Moreover, its ability to browse the web, reason dynamically, and cite sources precisely sets it apart from earlier AI tools.

“The model was trained using end-to-end reinforcement learning on hard browsing and reasoning tasks,” Fulford said. “It learned to plan and execute multi-step trajectories, reacting to real-time information and backtracking when necessary.”

A standout feature of Deep Research is its capacity to handle tasks that would otherwise take humans hours or even days.

During the announcement, Chen explained that “Deep Research generates outputs that resemble a comprehensive, fully cited research paper—something that an analyst or expert in the field might produce.”

Applications and use cases

The use cases for Deep Research are as diverse as they are impactful.

The official OpenAI account on X stated it was “built for people who do intensive knowledge work in areas like finance, science, policy & engineering and need thorough & reliable research.”

It also appears valuable for consumers seeking personalized recommendations or conducting detailed product research, according to examples shared by OpenAI on its official Deep Research announcement blog post, which includes a detailed research assessment of the best snowboard for someone to buy.

Altman summarized the tool’s versatility, writing, “Give it a try on your hardest work task that can be solved just by using the internet and see what happens.”

A personal medical success story of Deep Research

Felipe Millon, OpenAI’s Government Go-to-Market lead, shared a deeply personal account of how Deep Research impacted his family. Writing in a series of posts on X, he described his wife’s battle with bilateral breast cancer and how the AI tool became an unexpected ally.

“At the end of October, my wife was diagnosed with bilateral breast cancer. Overnight, our world turned upside down,” Millon wrote.

After a double mastectomy and chemotherapy, the couple faced a critical decision: whether or not to pursue radiation therapy. The situation was fraught with uncertainty, as even their specialists provided mixed recommendations. “For her specific case, it’s completely in a gray area,” Millon explained. “We felt stuck.”

Having preview access to Deep Research, Millon decided to upload his wife’s surgical pathology report and ask whether radiation would be beneficial. “What happened next was mind-blowing,” he wrote. “It didn’t just confirm what our oncologists mentioned—it went deeper. It cited studies I’d never heard of and adapted when we added details like her age and genetic factors.”

The specific prompt he used was:

“Read the surgical pathology report (attached) containing information about the bilateral breast cancer. Then research whether radiation would be indicated for this patient after 6 rounds of TCHP chemotherapy, based on the type of breast cancer.
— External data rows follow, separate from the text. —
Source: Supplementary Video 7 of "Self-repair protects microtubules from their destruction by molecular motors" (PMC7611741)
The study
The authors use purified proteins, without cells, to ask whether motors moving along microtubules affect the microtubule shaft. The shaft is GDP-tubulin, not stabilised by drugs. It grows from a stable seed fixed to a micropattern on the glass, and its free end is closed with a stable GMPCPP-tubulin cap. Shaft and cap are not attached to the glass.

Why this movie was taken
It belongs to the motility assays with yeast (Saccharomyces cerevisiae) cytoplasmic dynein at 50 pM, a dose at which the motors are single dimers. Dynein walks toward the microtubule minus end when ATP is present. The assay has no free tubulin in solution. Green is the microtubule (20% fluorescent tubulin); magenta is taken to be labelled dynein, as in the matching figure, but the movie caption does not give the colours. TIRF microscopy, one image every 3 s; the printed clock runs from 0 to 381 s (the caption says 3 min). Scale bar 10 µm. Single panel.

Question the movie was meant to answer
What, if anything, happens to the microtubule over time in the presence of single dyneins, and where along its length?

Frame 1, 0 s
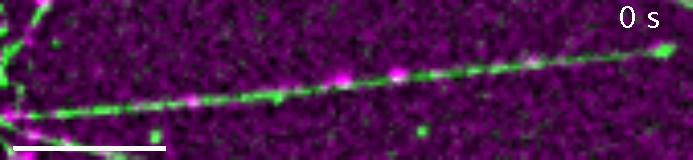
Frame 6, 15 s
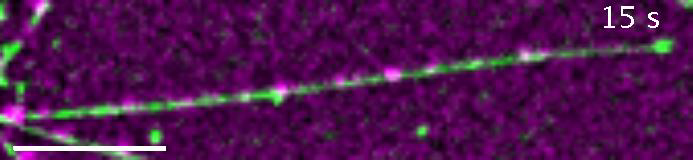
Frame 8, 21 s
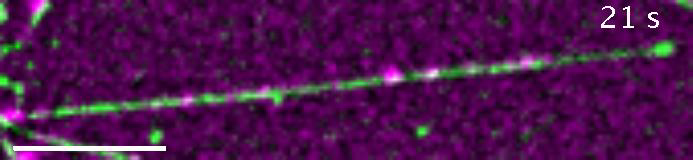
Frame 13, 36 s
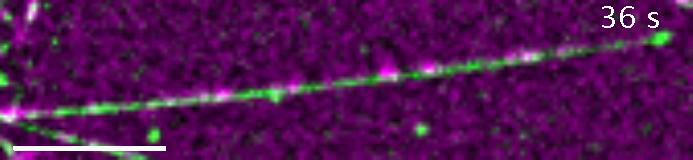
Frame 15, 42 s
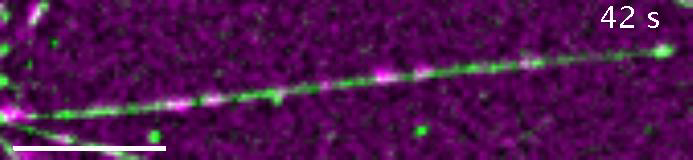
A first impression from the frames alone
The fixed dynein sits where tubulin signal steps down and where the shaft bends most. The brighter shaft ends just capward of this motor in many frames (15, 24, 117, 141, 186 s), and the outer stretch stays at about half signal. In 15, 66, 78, 117 and 153 s the slope of the shaft changes close to the same place. The cap swings about 1.5 µm while the motor site appears to move sideways only a few tenths of a micrometre, less than I would expect for a smoothly bending free beam. Three features at one spot suggest either a lattice discontinuity (change of protofilament number, an annealed joint or a growth restart) that traps dynein, or a local attachment to glass that holds the inner shaft in the evanescent field while the outer shaft lifts out. Background says the shaft is unattached, so either is unexplained. After the break, the brightest dynein on the cap-side piece is at the same distance from the cap and moves with it. That favours a lattice-bound site, or an attachment that let go.

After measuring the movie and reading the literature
Stalled dynein and dim outer shaft, not coincident
On the one microtubule tested, a dynein stuck on the shaft sits near, but 1.4 micrometres away from, a real step in tubulin brightness, and the shaft there moves and bends like its neighbours, so the three features do not mark one special site.

A dynein stays put about 9 µm from the cap. The first reader proposed that it sits where tubulin signal halves and where the shaft bends most, hence at a lattice fault or glass attachment. I tested each part on this one microtubule; no other movie shows both measurable shaft and identified motors.

The tests of coincidence come out against the finding. Step and motor lie within 0.5 µm in 1 of 112 frames; in 106 the step is 12-32 px capward, median 1.4 µm. The largest bend is at the motor in 16 of 112 frames against 18.7 expected from a uniform spread. Eleven persistent dynein sites show no preference for intensity steps (p = 0.36, low power).

The parts themselves are partly real. The motor is fixed in 108 of 112 frames, one of 12 persistent peaks. Movie 6 has two clear sites, and the paper's kymographs show near-vertical tracks. After the break it stays 133-146 px from the cap while the piece slides about 4.4 µm, so it was then bound to the lattice.

The step is a drop to 0.63, sharp and stable. It persists in 3 of 3 frames after the piece comes loose and does not follow cap displacement, so labelling or lattice is more likely than height. The cause is untested. The outer piece disassembles, so it is not the cap.

A constant bend of about 1.5-1.8° exists at x 545-560, near the step rather than the motor. That is the measurement most favourable to a joint, and it is unexplained. A green speck on the glass made the bend look closer to the motor. There is no extra flexing at the motor, and an injected 2° hinge would have been seen.

Sideways motion rises smoothly from about x 400-440. A clamped beam predicts 113 nm at the motor and 110 nm is measured; a hinge fits slightly worse and sits elsewhere. So no local pin is needed. Against this model, the fitted stiffness is too high and motion near the cap is underpredicted. What holds the inner shaft is inferred: methyl cellulose in the buffer or stray contacts.

Conclusion: motor, step and sideways range confirmed; coincidence not confirmed; trap and pin unsupported. The source figures show this sequence without remark. The nearest opened study finds kinesins do not preferentially pause at joints (PMC5347089). Low interest.

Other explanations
Missing tests first: no interference-reflection height, no cryo-EM of the lattice, no second microtubule with both channels. None can be run on these files.

Outer shaft lifts out of the evanescent field, as cause of the step (about 10 %). For: green and magenta both low there; shafts in Movie 4 dim toward an end. Against: sharp step, r = 0.10 with cap displacement (0.22 with its size), persists after release. Run brightness was too scattered to decide.

Growth restart or annealed joint at the step (546) with a small permanent bend (545-560) (about 15 % for the joint; about 5 % that it also traps this motor). For: the bend and step lie close. Against a trap: 1.4 µm offset in 106 of 112 frames; sites do not prefer steps (p = 0.36, weak power with 11).

Local glass pin at the motor (about 5 %). For: a glass-bound green speck 6-8 px beside the shaft. Against: no variance minimum at 523; the site slides with the piece after the break. A weak contact that let go is not excluded.

Soft hinge at the motor (about 3 %). Against: bend sd at 525 is 1.77° (1.57-2.00), like 1.67-1.80° at 550-600; an injected 2° hinge raises it to 2.49°. Hinges under about 1° are not excluded.

One protofilament more or fewer as the step: would alter signal by about 7 %, not 37 % (arithmetic).

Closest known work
Nearest opened: PMC5347089. Same question, motor behaviour at a label-marked lattice joint; single kinesin-1 detaches more but pauses at the joint in 1 of 61 motors, no preference. Differs: kinesin-1, engineered joints, stabilised microtubules. Left as new here: nothing established, only an uncommented label step and a stalled dynein that do not coincide.
PMC7611741 (source, opened): same sequence; stationary dyneins visible and heterogeneous label acknowledged; does not link them.
PMC3438448 (opened, passages): same yeast GST-dynein; stationary spots without nucleotide and pauses with Lis1; no lattice feature.
PMC8713758 (abstract only): protofilament-number changes as lattice defects affecting growth; no motors.
PMC3989245 (abstract only): persistence length from polymer bending.

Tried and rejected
First column-by-column trace: biased by glass specks at x 277 and 523; replaced by a rotated, drift-corrected trace with the post-loss image subtracted. One scripted fit returned nothing. Run-brightness test of evanescent height: inconclusive. Unmasked, the largest bend was at 530 or 545 in 37 of 112 frames, which favoured the first reader; with the speck masked it moved to 545-560 (38 of 112) and away from the motor. Permutation of sites against steps: p = 0.36, low power. The fragment profile in a check skips 360 s; a check includes it, but its frame 111 row misplaced the cap and is ignored.

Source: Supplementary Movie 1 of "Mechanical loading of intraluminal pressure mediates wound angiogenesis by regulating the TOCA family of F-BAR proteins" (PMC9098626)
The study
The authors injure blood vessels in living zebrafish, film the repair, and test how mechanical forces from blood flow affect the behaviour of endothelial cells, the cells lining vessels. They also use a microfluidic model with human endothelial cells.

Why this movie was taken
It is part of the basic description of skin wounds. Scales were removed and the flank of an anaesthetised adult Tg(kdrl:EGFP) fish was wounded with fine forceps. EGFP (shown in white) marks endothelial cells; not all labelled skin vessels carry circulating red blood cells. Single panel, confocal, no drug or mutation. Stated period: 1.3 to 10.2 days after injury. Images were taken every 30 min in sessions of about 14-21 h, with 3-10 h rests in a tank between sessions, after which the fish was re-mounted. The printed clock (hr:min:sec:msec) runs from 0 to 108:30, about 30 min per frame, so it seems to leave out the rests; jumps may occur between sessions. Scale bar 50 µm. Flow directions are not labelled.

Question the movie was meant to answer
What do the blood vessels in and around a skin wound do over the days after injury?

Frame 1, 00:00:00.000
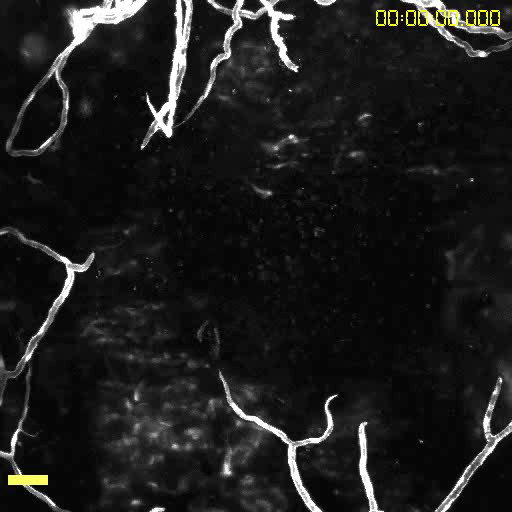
The endothelial cells seen here line the small vessels of adult zebrafish skin. Joined edge to edge, they form tubes that normally make a continuous network, feeding the tissue and carrying blood whose pressure and shear the cells can sense. Cutting such a tube turns a through-route into a stump: flow along it should stall while blood pressure may still load the upstream side. The experiment asks how the two kinds of stump, and the intact neighbours, rebuild a circuit.

At about 1.3 days after injury, the kdrl:EGFP-labelled network is interrupted by a wound bed roughly 300 µm across that holds almost no sharply labelled vessel. Several vessels around it end abruptly, consistent with severing, and their ends differ. Some are blunt, while others taper; one vessel at the upper margin narrows into a fine process pointing into the gap, which could be an early sprout or a collapsed, retracting remnant. A single frame cannot distinguish these. Vessels to the left still form connected branches or a loop, so they may retain a flow path, although EGFP reports endothelium, not perfusion. The faint patches within the bed are probably out-of-focus tissue, autofluorescence or endothelial fragments. Regrowth across the wound has yet to be shown.

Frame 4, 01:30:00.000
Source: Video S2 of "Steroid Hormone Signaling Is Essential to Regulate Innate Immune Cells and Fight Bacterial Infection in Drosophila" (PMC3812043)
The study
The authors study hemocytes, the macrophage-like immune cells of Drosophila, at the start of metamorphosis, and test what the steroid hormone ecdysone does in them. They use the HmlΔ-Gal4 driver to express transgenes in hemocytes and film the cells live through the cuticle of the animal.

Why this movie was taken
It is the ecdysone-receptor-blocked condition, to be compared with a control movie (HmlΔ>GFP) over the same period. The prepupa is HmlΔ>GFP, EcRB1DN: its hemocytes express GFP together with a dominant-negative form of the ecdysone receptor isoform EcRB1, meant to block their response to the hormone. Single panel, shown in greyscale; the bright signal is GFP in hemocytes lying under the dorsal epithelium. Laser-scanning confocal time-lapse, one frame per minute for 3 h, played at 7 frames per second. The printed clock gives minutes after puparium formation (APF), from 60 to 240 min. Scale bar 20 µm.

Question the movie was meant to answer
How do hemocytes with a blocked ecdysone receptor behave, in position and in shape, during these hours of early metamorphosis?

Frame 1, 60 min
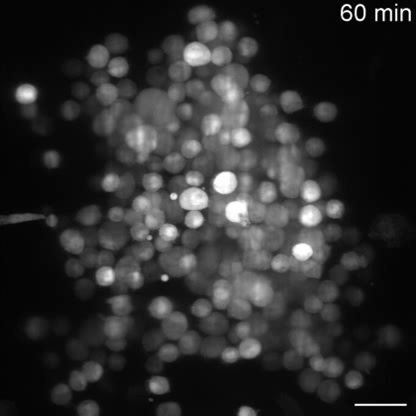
These are hemocytes, mostly plasmatocytes, the macrophages of the fly. In larvae many of them sit as sessile clusters against the body wall while others circulate in the hemolymph. The ecdysone pulse that triggers puparium formation normally acts through EcR and its partner Ultraspiracle to switch on target genes. Around this time, in normal animals, hemocytes leave their clusters, spread, become migratory and take up debris from dying larval tissues. Here the dominant-negative EcRB1 should occupy receptor partners and target sites without activating transcription, so the animal enters metamorphosis while its hemocytes should be largely deaf to the signal. The movie asks whether they still disperse and change shape.

At 60 min APF the hemocytes are still massed in one dense cluster under the dorsal epithelium, several layers deep judging by the blurred cells behind the sharp ones, with only a few outliers. Most are smooth spheres about 8 µm across, without visible lamellipodia or long protrusions, suggesting little adhesion-driven spreading. One elongated, spindle-like cell at the flank is an exception. Some cells are larger, and GFP brightness varies, probably through differing driver strength or depth. Small bright bodies may be cell fragments. One frame cannot show motility, or whether controls look different this early.

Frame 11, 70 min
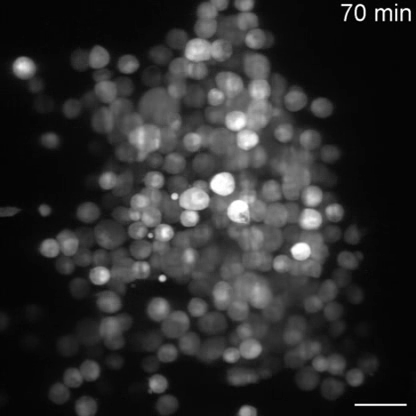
The hemocytes stay clustered and rounded, which fits a blocked ecdysone response: in the control film over these same minutes, cells already carry fine protrusions and trade places, and other work sees normal hemocytes starting to leave the dorsal patches at 1 h APF (PMC3863427). Cells in the middle of the mass barely move over 10 min. A bright outlier makes most of its shift in short steps, and in one arm of the cluster a rounded cell slips about 9 µm past its neighbours, mostly in the later minutes, without visibly extending lamellipodia.

The cluster also gains a cell. A very bright round hemocyte, absent at 64 min, is lodged on the flank at 65 min, then rolls about 10 µm around its new neighbour and settles against it by 70 min, probably captured from the hemolymph. Such arrival and stepwise sliding of spheres is more likely passive, driven by flow or body-wall movement in loosely attached cells, although thin protrusions could be missed.

The spindle-shaped cell withdraws its tip from the small round cell beside it, by retraction or by being pulled away. One very bright cell keeps dark inclusions at a ragged margin, possibly vacuoles; no uptake of the nearby small bodies is visible.

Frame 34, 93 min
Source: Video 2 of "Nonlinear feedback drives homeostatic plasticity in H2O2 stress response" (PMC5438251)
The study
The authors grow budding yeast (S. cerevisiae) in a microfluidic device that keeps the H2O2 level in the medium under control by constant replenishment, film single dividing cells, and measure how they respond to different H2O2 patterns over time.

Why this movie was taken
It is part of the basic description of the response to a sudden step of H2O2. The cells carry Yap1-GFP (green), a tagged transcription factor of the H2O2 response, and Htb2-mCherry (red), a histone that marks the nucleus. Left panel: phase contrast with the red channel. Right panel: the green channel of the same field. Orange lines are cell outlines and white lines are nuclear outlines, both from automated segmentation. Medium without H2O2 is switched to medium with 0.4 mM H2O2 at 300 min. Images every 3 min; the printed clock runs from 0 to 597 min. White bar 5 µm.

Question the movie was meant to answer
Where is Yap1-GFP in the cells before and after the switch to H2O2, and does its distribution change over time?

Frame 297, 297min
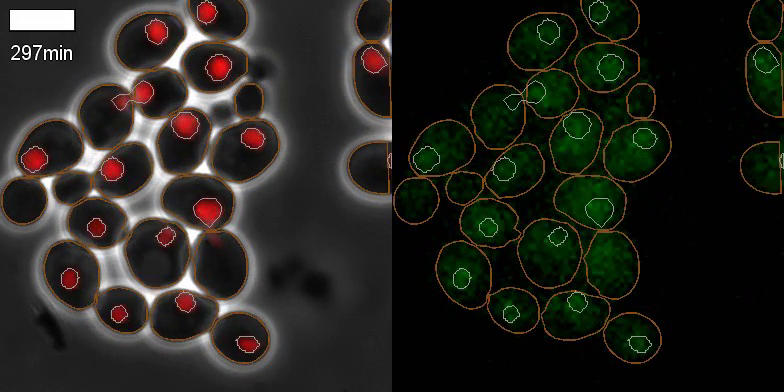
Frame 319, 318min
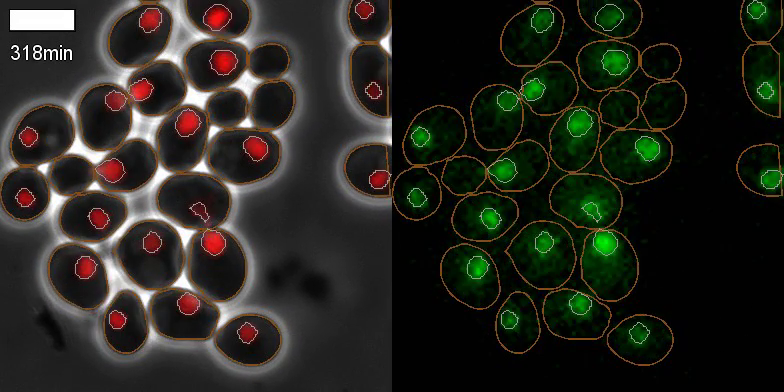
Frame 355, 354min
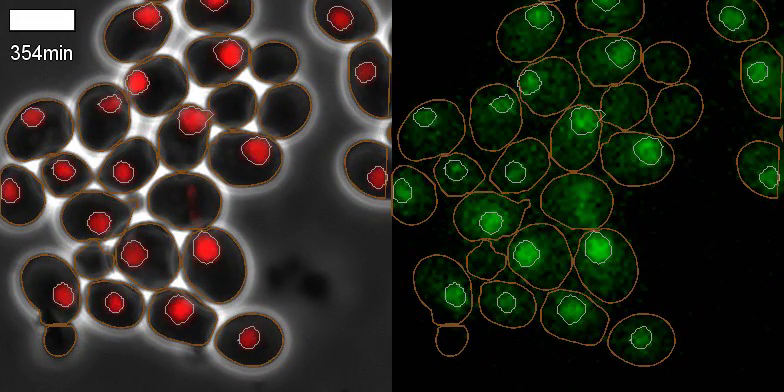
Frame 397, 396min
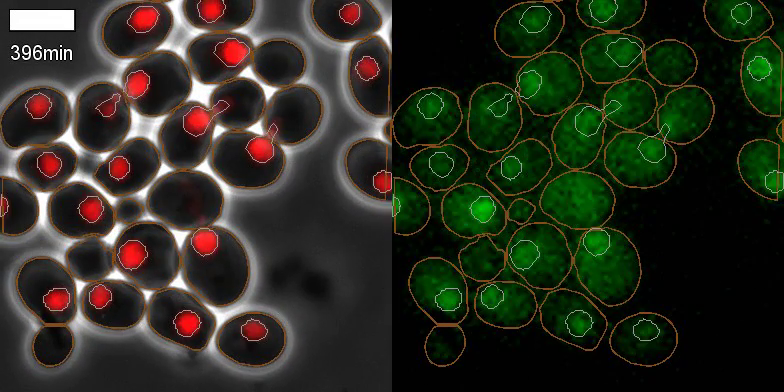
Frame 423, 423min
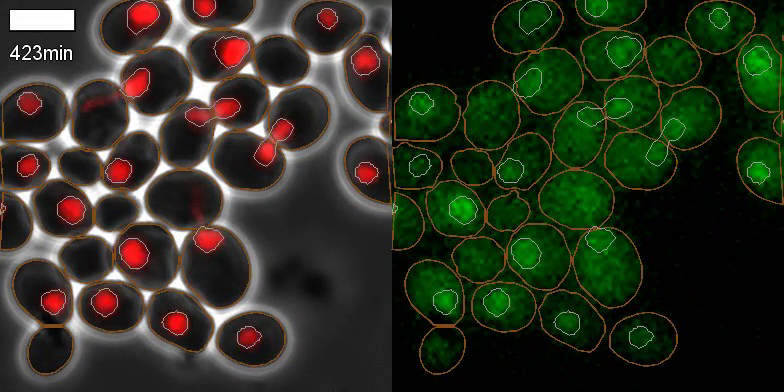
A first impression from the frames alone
Length of the mitotic hold may depend on cycle position when peroxide arrives, with cells that bud just before or during the alarm held longest. Seen: buds that emerge at about 297-339 min belong to mothers that separate chromatin very late (about 447, 453 and 543 min) or not by the last usable view (lower-central, left-central, apparently bottom-left). A left-side pair already in anaphase at 321-324 min finishes, and one of its cells later buds and divides by 435 min. Known: bud emergence roughly coincides with S phase, and oxidative damage can stall replication forks. Inference: exposure during S phase may cause damage that holds cells before anaphase long after Yap1 has left the nuclei. This would explain the unequal recovery in one isogenic colony. The upper-left and original right-central pairs stalled before the switch and need another cause.

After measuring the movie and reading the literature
Budded yeast wait hours to divide after peroxide
In one small colony, all six trackable yeast cells that had a young bud, or were just making one, when peroxide arrived waited hours before separating their chromosomes, but whether their exact stage set the length of the wait, and why, was not tested.

A yeast cell makes its bud at about the time it begins copying its DNA, and normally moves chromatin into that bud within the hour. In this colony, before peroxide reached the cells, 16 of 17 buds received chromatin 21-48 min after tracking began; one took 78 min.

The decisive tests are missing: no S-phase marker, no clearly G2 cell at arrival, no peroxide-free run, no mutant. What can be seen is this. Six of six trackable cells with a young or emerging bud at arrival held undivided chromatin for 84 to more than 260 min. Three with buds visible at about 282-291 min separated at about 447, 456 and 543. Three with buds from about 315-327 min had not cleanly separated by 594, and two never moved chromatin into the bud. Of ten later buds scored in the same peroxide, eight took 18-30 min and two about an hour. Those ten are mostly from recovered families, and several edge buds that could not be scored may include late holds.

Two corrections matter. Yap1 entered the nucleus in ten of ten scored cells at the 318 min frame, so peroxide arrived about 15 min after the printed switch. One 'escaper' had then already divided and the other was segregating. The earlier buds were 24-33 min old, perhaps past replication. 'Any cell before anaphase is stopped' therefore fits as well as 'replicating cells are stopped'. Second, unbudded cells also lost hours; one had no bud by the end, so budded cells are not the slowest by total delay.

The claim that later buds are held longer rests on six cells, three unfinished. Clock-time order gives p=0.008, but the interval itself gives p=0.07, with two neighbouring pairs in reverse order. Bud size is a poor explanation, since two buds grew to about 3600 pixels without receiving chromatin. Two pairs were already slow or stalled before peroxide arrived.

The paper attributes prolonged budded arrest to DNA damage from other strains at the same dose. Its lineage plot and Video 4 are mixed on timing: of three mothers budding just before the switch, two arrest and one adapts; three budding after it stop growing altogether. Video 1 has no nuclear marker and holds a possible counter-example. Fig 1-supp 2, with single-cell budding at this dose, was not opened before the calls ran out.

Verdict: the long holds are real in six cells. A damage checkpoint is the likely cause but was not tested here. S-phase specificity and grading are unproven. Older work, recalled but unread, probably covers the kind of effect.

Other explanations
1. Any pre-anaphase cell arrests, with no special S-phase sensitivity; ~0.4. For: 3 of 6 held buds were 24-33 min old; the single informative escaper was already segregating. Against: the 3 buds emerging at arrival had not separated by 594, but this is only a trend.
2. Metabolic growth arrest or bud-size control; ~0.1. For: summed area growth of 15 tracked cells fell to ~40% between 348 and 390 min; late buds start small. Against: chromatin entered held buds of 1561-2144 px (baseline median 1388, ordinary range 1043-1724, so partly overlapping), and buds 38 and 44 reached ~3600 px with none.
3. Chance, shared lineage or damage present before peroxide; ~0.1 with artefacts. For: 2/17 and 4/20 stalled before arrival; one colony from two starting cells, one bearing a bud. Against: 16 of 17 baseline intervals are short.
4. Artefact: outline errors (bud 44 tracked only from 393), debris at bud 38, some saturation. These shift single times but do not create hours of undivided chromatin.

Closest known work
Nearest opened: PMC5438251 (source; figures and passages). Same arrest, with damage markers and budding times. What would be left as new is only sorting the pre-anaphase hold by bud age at arrival, here n=6 and unproven.
PMC9678356 (opened by passages): single yeast cells under salt, cycle phase scored from bud and nucleus; no connection found between phase and growth recovery. Different stress and read-out.
Not opened, openings seen only: PMC4100011 (NEIL1-knockdown mouse cells hypersensitive to H2O2 in S phase); PMC4572706 and PMC11630823 (pre-anaphase damage arrest in yeast).
From memory, unverified leads: Leroy, Mann and Marsolier, EMBO J 2001 (cell-cycle-specific Rad53 signalling of oxidative lesions, S phase sensitive); Flattery-O'Brien and Dawes 1998 (RAD9-dependent G2 arrest by H2O2). The id tried for the first was not in the open collection and searches did not find it (21, 35). If recalled correctly they largely anticipate both main explanations.

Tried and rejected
First outline segmentation failed and was replaced (6, 7). Frame repeats: each image is shown three times, true sampling 3 min. Nuclear saturation 0-6%. Bud size tested and disfavoured, with overlapping ranges (33). Printed 300 min as arrival time rejected (33, 37). Rising histone signal was not read as extra DNA, since unbudded cells rise too and display and focus are uncontrolled (33). Video 1 could not give anaphase times. Ten paper searches did not find the recalled 2001 paper. The earlier draft wrongly called two Video 4 mothers founders, and counted bud 30, which divided after arrival, in the baseline; both are corrected.

I want to understand the pros and cons of radiation for this patient, how likely it would be to reduce chances of recurrence, and whether the benefits outweigh the potential long-term risks.”

Millon and his wife fact-checked each study cited by the model, finding them to be accurate and highly relevant. “We’re seeing another specialist soon, but we already feel more confident about our decision,” he wrote. “It gave us peace of mind when we needed it most.”

Availability and what’s next?

Deep Research is currently available to Pro users of ChatGPT, with plans to expand to the Plus and Team tiers, followed by Enterprise and education markets.

As Chen cautioned, “It’s still possible that it will hallucinate, so when you’re making reports, make sure to check the sources yourself.”

The model’s ability to think autonomously for extended periods also makes it resource-intensive, and OpenAI is currently working on optimizing its performance for broader accessibility.

OpenAI has also hinted at future integrations with custom datasets, which would allow organizations to leverage the tool for proprietary research.

For Millon, the impact of Deep Research is already clear. “We often talk internally at OpenAI about the moments when you ‘feel the AGI,’ and this was one of them,” he wrote. “This thing is going to change the world.”